Recently, a team of astronomers analyzed a stream of over 700,000 stars that the Milky Way likely absorbed from the dissolving Sagittarius dwarf galaxy. These stars are very distant, so the team investigated whether any of them host large, close-orbiting exoplanets called hot Jupiters, which are relatively easy to find.
They established a set of 3 criteria to narrow down their list of stars. First, each star should appear bright enough when observed by the Transiting Exoplanet Survey Satellite, or TESS, to ensure high-precision results from the team’s data processing software.
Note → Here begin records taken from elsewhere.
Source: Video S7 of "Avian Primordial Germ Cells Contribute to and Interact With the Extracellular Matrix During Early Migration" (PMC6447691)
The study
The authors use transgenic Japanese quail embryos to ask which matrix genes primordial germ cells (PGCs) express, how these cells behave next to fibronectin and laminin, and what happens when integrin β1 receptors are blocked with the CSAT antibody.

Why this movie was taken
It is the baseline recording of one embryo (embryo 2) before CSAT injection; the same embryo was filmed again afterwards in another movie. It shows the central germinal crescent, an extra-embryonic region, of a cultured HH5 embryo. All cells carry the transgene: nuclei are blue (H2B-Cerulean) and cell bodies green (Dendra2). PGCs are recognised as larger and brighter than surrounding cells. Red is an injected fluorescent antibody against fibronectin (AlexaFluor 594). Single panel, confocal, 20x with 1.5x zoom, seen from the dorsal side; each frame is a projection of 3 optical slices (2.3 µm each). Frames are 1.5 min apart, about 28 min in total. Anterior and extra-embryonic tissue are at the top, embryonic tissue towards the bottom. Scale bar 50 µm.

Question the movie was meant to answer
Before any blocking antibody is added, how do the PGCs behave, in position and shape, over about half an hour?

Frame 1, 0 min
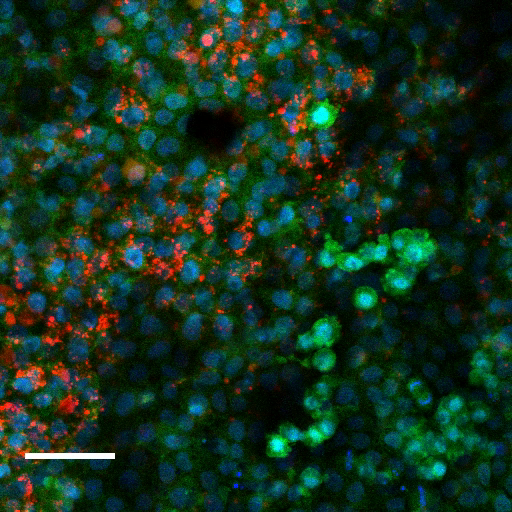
Primordial germ cells (PGCs), the founders of eggs and sperm, are gathered here in the germinal crescent. In birds they arise in the epiblast, reach this extra-embryonic zone early, and later enter the blood to travel to the gonads. Until then they sit among epiblast, endoderm and matrix, where fibronectin could give integrin β1 receptors a foothold. CSAT will later block those receptors, so this untreated half hour shows how much PGCs shift and reshape on their own.

At the start, the PGCs, large and rich in Dendra2, are mostly grouped in short chains and clumps, suggesting contact with one another, while one sits alone farther anterior, beside fibronectin deposits. Their shapes already differ: one is smooth and round, several have ruffled or knobbly edges that may be blebs or short protrusions, and a thin process reaches out beside another. A still frame cannot say whether any are migrating.

Fibronectin appears as granules around smaller somatic cells and is sparse near most PGC groups, although matrix outside this roughly 7 µm slab would be missed. The tissue is proliferating: H2B marks two separated chromosome sets in an anaphase cell near the PGCs, and bar-like chromatin nearby probably marks metaphase plates.

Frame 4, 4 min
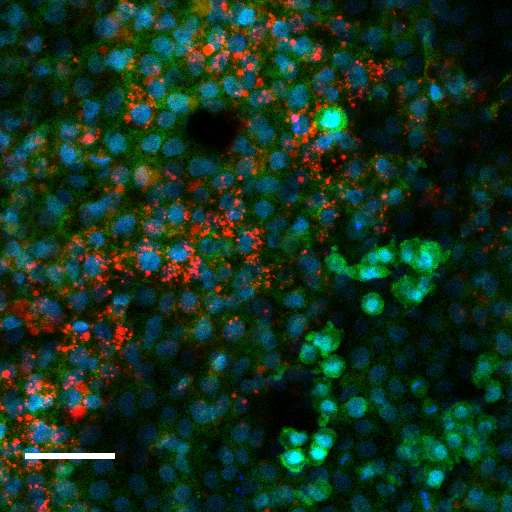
The PGCs are reshaping and changing places within their groups while staying near one another. Near the embryonic side, four cells strung in a bent chain draw into a compact two-by-two block within 4 min, its end cells closing from about 29 to 18 µm, and the two cells just anterior to them come into line. These shifts exceed the displacement of about 5 µm shared by PGCs and somatic neighbours, which could be tissue flow or sample drift and is not evidence of migration.

Ruffles and knobs come and go between frames on several PGCs, consistent with blebs driven by cortical actomyosin, although these markers cannot show that. The solitary anterior PGC becomes smoother, while the round one by the upper chain stays quiet, so activity differs from cell to cell. The thin process noted earlier shrinks to a fragment, either retracted or outside the slab.

Mitosis advances in the surrounding cells. The anaphase cell now appears as two daughters, their H2B-marked chromosomes still condensed and drawn farther apart. Beside the block, one bar-like plate rotates by 1 min and splits into two sets by 3 min, so it was a metaphase plate entering anaphase; another plate stays intact. Fibronectin granules travel with somatic cells, suggesting attachment to their surfaces or uptake.

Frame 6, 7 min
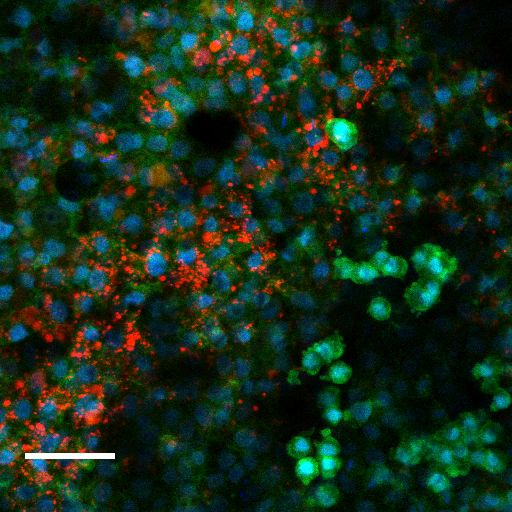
The PGCs keep remodelling their contacts and surfaces without leaving their groups. In the anterior chain, two PGCs that lay side by side slide into single file while the gap to the neighbouring clump widens, so these contacts look loose. PGCs and somatic cells still share a drift of a few micrometres; the solitary PGC goes farther, but so does the somatic nucleus beside it, so local tissue movement probably carries it. It also changes from round to ovoid.

Small knobs persist or appear on several PGCs, including one facing the gap beside the middle group, while the quiet PGC stays round. The fragment of the earlier process is now larger and lobed, making complete retraction less likely.

The metaphase plate that was still intact at 4 min has split into two separating sets by 6 min, a second nearby cell entering anaphase. Somatic nuclei around the PGCs fade while most PGCs remain sharp. The slab is probably shifting in depth, which suggests that these PGCs lie at a different level from the dividing somatic sheet, perhaps in the space beneath the epiblast.

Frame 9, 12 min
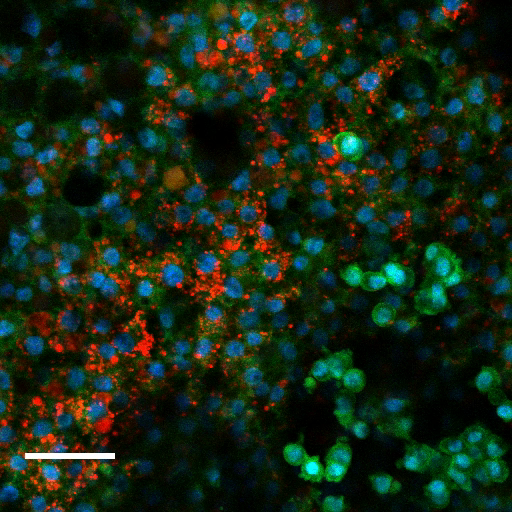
The PGCs loosen and regroup their contacts but still do not disperse. The two-by-two block near the embryonic side opens again: its anterior left cell moves against the shared drift, widening the gap to the cell opposite from about 15 to 26 µm while keeping contact with the cell below. The compaction seen earlier was therefore reversible, probably through weak adhesion and cortical contractions.

In the anterior chain, PGCs become rounder and most knobs disappear, although a slab now cutting nearer the cells' middles could hide surface blebs. The lobed fragment draws in against the middle group and becomes compact, consistent with a retracting process or a cell fragment. Beside that group, the largest PGC aggregate of the field, dim and blurred at first, sharpens into about a dozen closely packed cells, some with knobs, while the somatic nuclei around it fade. It therefore probably lies deeper than the dividing somatic sheet.

Somatic nuclei travel roughly 5 to 10 µm, at different rates across the region, so tissue deformation or depth change probably adds to any rigid drift. The solitary PGC stays ovoid and again follows its neighbour. A fibronectin aggregate stays beside the same somatic nucleus, supporting a stable association with that cell.

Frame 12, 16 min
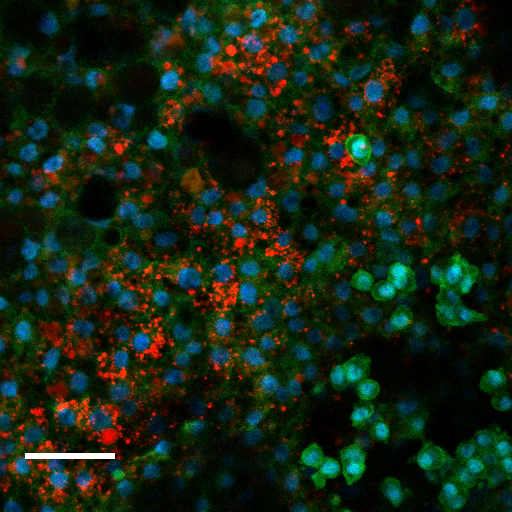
The PGCs switch from rounded towards angular, locally polarized shapes, yet stay in their groups. In the anterior clump, a smooth, round cell outline gains a neighbouring wedge that first appears as a separate sliver and then joins a nucleated, tapering body with a point roughly 10 µm long. This could be an actin-driven protrusion or a stretched PGC entering the slab. In the block near the embryo, the lower left PGC puts out a narrow posterior lobe of about 10 µm at 15 min, joined to its body when first seen. Other PGCs also develop corners, including the previously quiet one.

The groups keep flexing. The anterior chain folds as its middle cell slides beneath its neighbour, while an elongated PGC in the middle group rounds up. The opened block holds most of its spacing and moves with the tissue, which carries most cells about 5 to 10 µm.

The small fragment now lags behind the middle group and fades. Its earlier drawing-in was therefore not lasting retraction, and a detached cell fragment seems likelier. The solitary PGC remains ovoid and still travels with its fibronectin-rich neighbours, so nothing yet shows independent migration.

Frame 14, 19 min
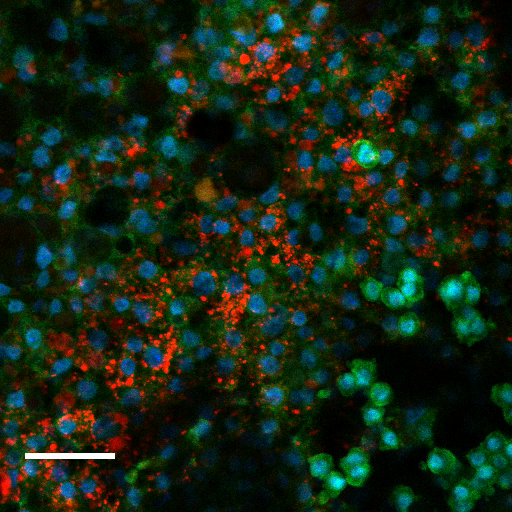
Several PGCs round up again and contacts tighten, so some of the angular shapes were transient. In the clump farthest right along the anterior edge, the pointed process shortens by 18 min and is gone at 19 min, leaving a compact body with short knobs. Retraction by cortical contraction is likely, although the process could have left the slab. The angular PGC below the neighbouring chain also becomes round. In contrast, the posterior lobe on the block's lower left PGC broadens and persists.

In the middle group, two PGCs that were narrowly apart now touch. The loose block near the embryo partly closes as its left pair moves posteriorly, while its right pair lags behind the tissue. Its lower left cell goes farthest, about 9 µm, broadly towards the side where its lobe lies, which could be protrusion-led crawling or a pull from a contact outside the slab. The groups are therefore still flexing without dispersing.

PGCs and somatic nuclei mostly share a 5 to 9 µm displacement. The solitary PGC rounds up but keeps its fibronectin-rich neighbours, again indicating passive transport. The small fragment persists, so its earlier fading was probably a depth effect.

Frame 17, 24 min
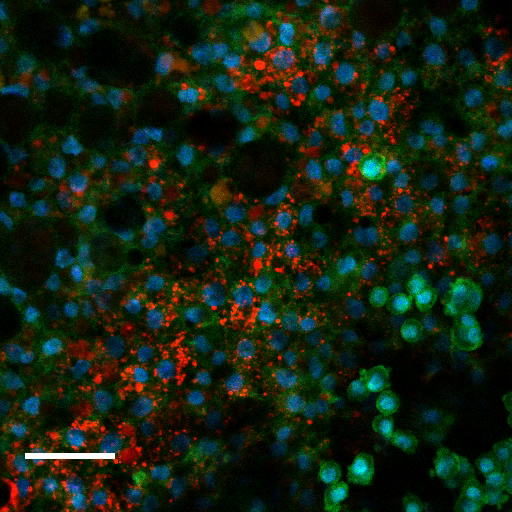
The PGCs keep trading contacts inside their groups, still without dispersing. In the anterior chain, two PGCs that were stacked and partly overlapping swivel around each other, one shifting about 5 µm farther, while their nuclei stay about 8 µm apart; all cells of the chain become round and smooth. In the middle group, the cells open into a more evenly spaced arc as the posterior one swings outward and tapers, perhaps pulled between its contacts or extending a protrusion. In the block near the embryo, the stacked right pair now shows one nucleus, probably because one cell left the slab, while the lower left PGC, its posterior lobe still present, moves away from it.

The upper PGC in the neighbouring clump broadens and its nucleus dims, so the slab may be cutting nearer its ruffled surface.

Somatic nuclei move about 5 to 10 µm, mostly posteriorly and sideways, and fibronectin granules travel with the same cells. The solitary PGC follows that movement and stays round. Fibronectin remains sparse around the grouped PGCs, so their contact changes show no visible link to these deposits. The small fragment still persists, now next to a fibronectin-positive body in the somatic layer.

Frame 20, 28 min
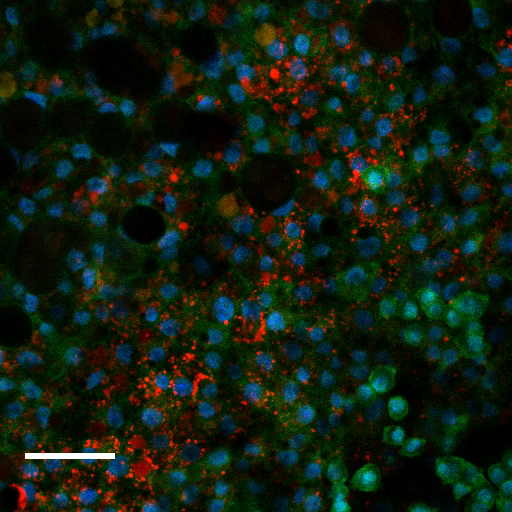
The PGCs keep adjusting contacts and outlines without leaving their groups. In the middle group, the third and fourth cells, previously touching, part by about 2 µm as the last two become angular. The rearmost cell meanwhile closes on the large neighbouring aggregate, from about 26 to 20 µm between cell centres. The gap between the anterior chain and its neighbouring clump fills by 27 min, either through new contact or a cell entering the slab. More somatic nuclei appear among the PGCs while several PGCs blur and the solitary one dims, so focus is probably shifting toward the somatic layer that carries the fibronectin.

Somatic nuclei move about 9 µm, but cells of the middle group shift only 2 to 8 µm, as expected if PGCs are loosely coupled to that sheet; uneven tissue deformation could do the same. Beside two somatic nuclei, fibronectin granules give way to short streaks, perhaps matrix aligned along cell edges or a deeper slice through it.

Over 28 min, these untreated PGCs reshape repeatedly and swap contacts, but show no clear directed migration.

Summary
PGCs in the germinal crescent wait between somatic layers before entering the blood. In this untreated embryo they held loose contacts and kept reshaping. Near the embryonic side, a bent chain compacted into a two-by-two block by 4–7 min, opened by 12 min and partly closed by 19 min. The anterior chain repeatedly slid, folded and swivelled, and the middle group reached a spaced arc by 24 min. Around the PGCs, two somatic-like cells entered anaphase by 3 and 6 min.

Knobs and ruffles came and went. One wedge-shaped cell with a point about 10 µm long appeared at 16 min, and by 19 min a compact body stood in its place. A posterior lobe on one PGC of the block, first seen at 15 min, lasted to at least 24 min while that cell moved posteriorly. Cortical actomyosin probably drives such changes, but it was not labelled.

The whole field also moved. Tracked PGCs ended roughly 34–47 µm from their starting positions, and several somatic nuclei 45–60 µm, mainly in the same direction, so tissue flow or sample drift explains most displacement. The movement was uneven: the middle group's rearmost cell closed from about 40 to 20 µm on the largest PGC aggregate between 10 and 28 min. Fibronectin granules travelled with somatic cells and stayed sparse around grouped PGCs. The slab changed level throughout, from a sheet with dividing cells towards a fibronectin-rich, vacuolated one, and by 28 min this obscured many PGCs.

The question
This movie answers the question partly. For shape, the answer is fairly clear: PGCs alternate among round, knobbly and angular forms within minutes (0, 7, 16 and 19 min), with activity differing between cells. For position, PGCs shift by about 5–10 µm relative to neighbours in their group, and groups can approach each other by about 20 µm, but cells remain in their neighbourhoods; the solitary PGC stays beside the same fibronectin-rich somatic cells from 7 to 28 min. No clear directed migration appears; the lobed PGC of the block is the nearest candidate for active movement.

The tissue moves unevenly and in layers, so no single correction removes the shared movement, and the roughly 7 µm slab changes level. Slow migration, vertical movement and some apparent shape changes therefore cannot be resolved. The movie alone says nothing about integrin β1 dependence.

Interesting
Fibronectin granules stay with individual somatic cells as the tissue moves (7–28 min), and short streaks appear by 28 min. In an HH4 embryo of the same study (Video S6), long fibronectin fibres cross the central crescent, so the antibody can reveal fibres where the slab meets them. The granules here could be surface-bound matrix or antibody taken up by endocytosis. The association is fairly certain, its nature is not. A pH-sensitive antibody conjugate, a control IgG and a membrane marker would separate these.

A small Dendra2-positive body beside the middle group persists from 4 to about 25 min, lags behind the group from 16 min and ends against fibronectin-bearing somatic cells. It may be a shed piece of PGC cytoplasm; in C. elegans, PGCs form lobes that endodermal cells cannibalize and digest (PMC9536838). Confidence is low, because a thin bridge could lie outside the slab. Photoconverting Dendra2 in one PGC, with deeper stacks, would show its origin.

Large rounded voids spread through anterior and lateral tissue from about 6 min, with dark area on one anterior side rising from about 5% to over 40% by 28 min and some nuclei curved against them. They are probably yolk or lipid inclusions in endoderm, exposed as focus shifts ventrally. Confidence is moderate; a lipid dye with an endoderm marker and full-depth imaging would test this.

Second, each star must have more than a 50% likelihood that it originated from the Sagittarius dwarf galaxy, based on motion and position measurements from the Gaia mission. Finally, each star should have a radius of less than twice the Sun’s, as it’s easier to find planets around smaller stars. They used these criteria to limit their candidate list to around 20,000 stars.
After selecting their candidate stars, the team analyzed publicly available TESS catalog data using the software packages eleanor and TESS-Gaia Light Curve, or TGLC. These tools allowed them to plot each star’s brightness over time, in graphs called light curves. Then, the astronomers looked for periodic brightness dips in these light curves as evidence that an exoplanet passed in front of the star. From this, they excluded several thousand additional stars with too much light interference from their surroundings, reducing their final sample size to just over 15,000 stars.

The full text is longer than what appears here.